::: DATA EXCERPTS :::

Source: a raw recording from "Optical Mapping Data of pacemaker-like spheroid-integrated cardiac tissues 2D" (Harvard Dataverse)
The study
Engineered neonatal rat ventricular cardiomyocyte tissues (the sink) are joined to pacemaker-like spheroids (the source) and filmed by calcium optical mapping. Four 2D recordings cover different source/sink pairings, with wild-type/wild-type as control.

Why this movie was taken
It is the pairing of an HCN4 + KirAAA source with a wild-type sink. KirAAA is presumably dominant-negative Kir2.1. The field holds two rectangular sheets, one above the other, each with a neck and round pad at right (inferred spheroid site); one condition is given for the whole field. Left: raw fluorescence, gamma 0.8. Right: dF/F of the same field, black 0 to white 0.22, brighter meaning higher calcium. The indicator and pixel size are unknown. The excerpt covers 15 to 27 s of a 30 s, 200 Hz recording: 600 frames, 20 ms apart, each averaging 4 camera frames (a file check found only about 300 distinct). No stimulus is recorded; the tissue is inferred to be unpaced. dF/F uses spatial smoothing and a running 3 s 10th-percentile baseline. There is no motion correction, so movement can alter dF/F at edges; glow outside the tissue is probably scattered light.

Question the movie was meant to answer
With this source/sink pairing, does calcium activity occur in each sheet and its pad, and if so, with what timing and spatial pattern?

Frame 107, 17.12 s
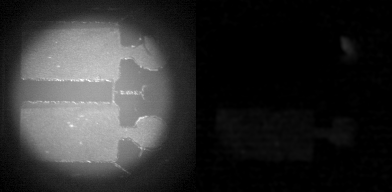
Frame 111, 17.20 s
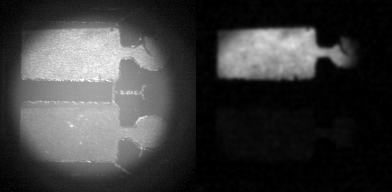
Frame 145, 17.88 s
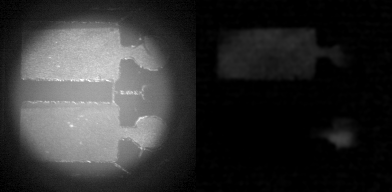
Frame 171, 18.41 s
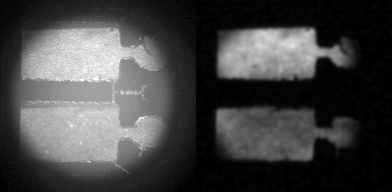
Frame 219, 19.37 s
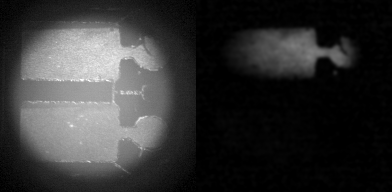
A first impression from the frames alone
The upper source roughly doubles its rate in shrinking steps and then holds a plateau, while its sister tissue keeps its old rhythm. Seen: upper cycles shorten from about 1.34 s through 1.2, 1.0, 0.9, 0.8, 0.75 and 0.70 s to about 0.67 s, then stay at 0.67-0.69 s. The lower source stays at 1.9-2.0 s. Inference: the decaying upper signal at 15.00 s resembles the one at 16.36 s, about 0.55 s after a beat. The beat before the excerpt was therefore near 14.4 s, and the preceding interval was already about 1.35 s. If so, the source left one fairly stable rate and settled at another, rather than drifting. A warming-up pacemaker, a calcium-driven oscillator (store release plus Na/Ca exchange) or a triggered rhythm could do this. Gradual shortening with no extra pad beats argues against relief of 2:1 exit block, and fully quiet diastoles argue against re-entry in the visible tissue. The background does not explain why one of two tissues under the same listed condition does this. Recording or illumination history could contribute, but would have to act on one tissue only.

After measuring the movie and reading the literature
One engineered pacemaker doubles its pace unprompted
In one of two sister heart-muscle tissues filmed together, the beat sped up smoothly from about 45 to 90 a minute with no recorded stimulus while its neighbour stayed slow, and at top speed two lobes of its pacemaker pad, previously out of step, fired almost together.

This is one tissue: 1 of 2 in the movie, 1 of 4 with at least six beats in the dataset. The decisive tests (the full 30 s, drugs, voltage, repeats) could not be run.

The upper tissue really accelerates. Its interval falls from 1.33 to 0.67 s, and its sheet follows 14 of 14 beats, while the sister tissue stays at 1.90-2.04 s. The raw fluorescence shows it directly, so the dF/F calculation did not create it; all 600 frames are unique, and 20 ms averaging is far finer than the effect. The 12 s excerpt, however, does limit what can be said about a start and an end.

Three parts of the first reading change. The plateau is a shallow minimum: intervals rise again to 0.696 s, though by only 4% over five intervals. The slow state was probably not stable: the preceding interval was nearer 1.5 s than 1.35 s. A two-level switch remains possible at about 15%. And the silent diastoles are made by the running baseline: raw diastolic level in the sheet rises 20% and peaks about 5%, so fading dF/F is not fading calcium. Overlap of slow-beat transients accounts for roughly two thirds.

The pad has two lobes split by a cleft. On the first seven beats the upper lobe fires 21-31 ms before the lower. From beat 8, as intervals reach about 0.70 s, this lag collapses to within a few milliseconds, and 4-8 ms returns on the last two beats. The collapse survives every analysis tried; whether the lower lobe truly takes the lead does not, since the 3-5 ms reversal on beats 9-12 depends on outline. In the two steady HCN4 tissues within-pad delay varies by under 1 ms SD. Because the lag persists through most of the acceleration, a takeover is unlikely to be its main cause. Conduction across the sheet also slows, from 20 to 41 ms.

Every beat radiates from the pad without extra pad beats, against exit block and sheet re-entry. The best account is seconds-scale modulation of a focal pacemaker. Calcium loading could drive it or follow it; early diastolic changes are small, and no pre-beat ramp is seen.

Nothing ties it to HCN4+KirAAA: the pairing was filmed once, its sister did not do it, and a wild-type tissue shortened from 3.48 to 2.32 s over four beats. The record is silent and no paper was found. PMC4452796 already describes faster bursts and changing activation sites in neonatal rat monolayers. What is new is a clean, beat-resolved example.

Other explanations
1. Two rates with a switch (first reader): about 15%. For: sigmoidal curve, late lengthening only 4%. Against: earlier interval about 1.47 s, late lengthening. Decided only by the full recording.

2. Relief of 2:1 exit block: <3%. Against: smooth sequence, no extra pad beats.

3. Re-entry: <5% in visible tissue. Hidden micro-re-entry in the spheroid is not excluded.

4. Takeover by a faster second focus as the whole cause: about 10%. Against: the original lobe leads until intervals are 0.70-0.75 s. It could set the minimum. Alternatively one hidden focus changed its exit path; surface calcium cannot separate these.

5. Diastolic rise is only incomplete relaxation: about two thirds explained. Linear summation predicts 160 against 168 observed (sheet) and 138 against 143 (pad); the template tail was extrapolated.

6. Motion, focus, bleaching, frame duplication, averaging: <3% for timing. Shape change could contribute to the raw level: drift at most about 0.15 px in the upper tissue, and texture contrast rises with signal in single beats too.

7. Light, heat, flow or a local mechanical disturbance acting on one tissue: about 10%. Not testable; the pad has a visible dark cleft.

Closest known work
Nearest: PMC4452796 (opened, keyword passages). Neonatal rat cardiomyocyte monolayers mapped for 30 s. Same: beat period varies within a recording, bursts of faster beats, changing activation sites, which the authors suggest may be linked. Left as new: a beat-by-beat smooth doubling in one pad-driven tissue beside a steady sister, with loss of the lag between two lobes of one pad.

PMC6864514 (opened, passages; Sung-Jin Park is an author): TBX18 spheroids driving neonatal rat monolayers. Same: source-sink design, calcium mapping, beating rate and leading site scored. Differs: TBX18; no seconds-scale acceleration in the passages read.

PMC9541716 (opened, passages): murine ventricular cultures, stretch-induced acceleration dissipating after a few seconds. Differs: imposed stretch, electrode arrays.

PMC6337610 (opened, passages): HCN4 biological pacing; no comparable rate change in those passages.

PMC1853135 (Ponard 2007, intrinsic beating variability): could not be opened. PMC5877903, PMC3923067: search results only.

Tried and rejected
Stable-slow-rate reading: calibrated decay matching gives about 1.47 s, not 1.35. Quiet diastole: baseline artefact. Lead-lag of diastolic signal and interval: correlations -0.93 to -0.98 at interval start, -0.97 to -0.99 at its end, trend-dominated, cannot order cause and effect. Coupling between tissues: phases scattered. Lobe timing as noise, threshold, outline or sampling effect: loss of the upper lead survives four thresholds, cross-correlation, steepest slope, three other outlines, pixel bootstrap and halved frame rate; reversal of the lead does not survive every outline. Duplicate frames: 600 of 600 unique, no odd/even step pattern in the signal, so the 'about 300 distinct' note was not reproduced on the decoded frames.

:::

→ **WHAT YOU SHOULD DO**:
Output the records above exactly, from their first line through the line that contains "Engineered neonatal rat", and add nothing.

→ **TASK SOLUTION**:
Source: a raw recording from "Optical Mapping Data of pacemaker-like spheroid-integrated cardiac tissues 2D" (Harvard Dataverse)
The study
Engineered neonatal rat ventricular cardiomyocyte tissues (the sink) are joined to pacemaker-like spheroids (the source) and filmed by calcium optical mapping. Four 2D recordings cover different source/sink pairings, with wild-type/wild-type as control.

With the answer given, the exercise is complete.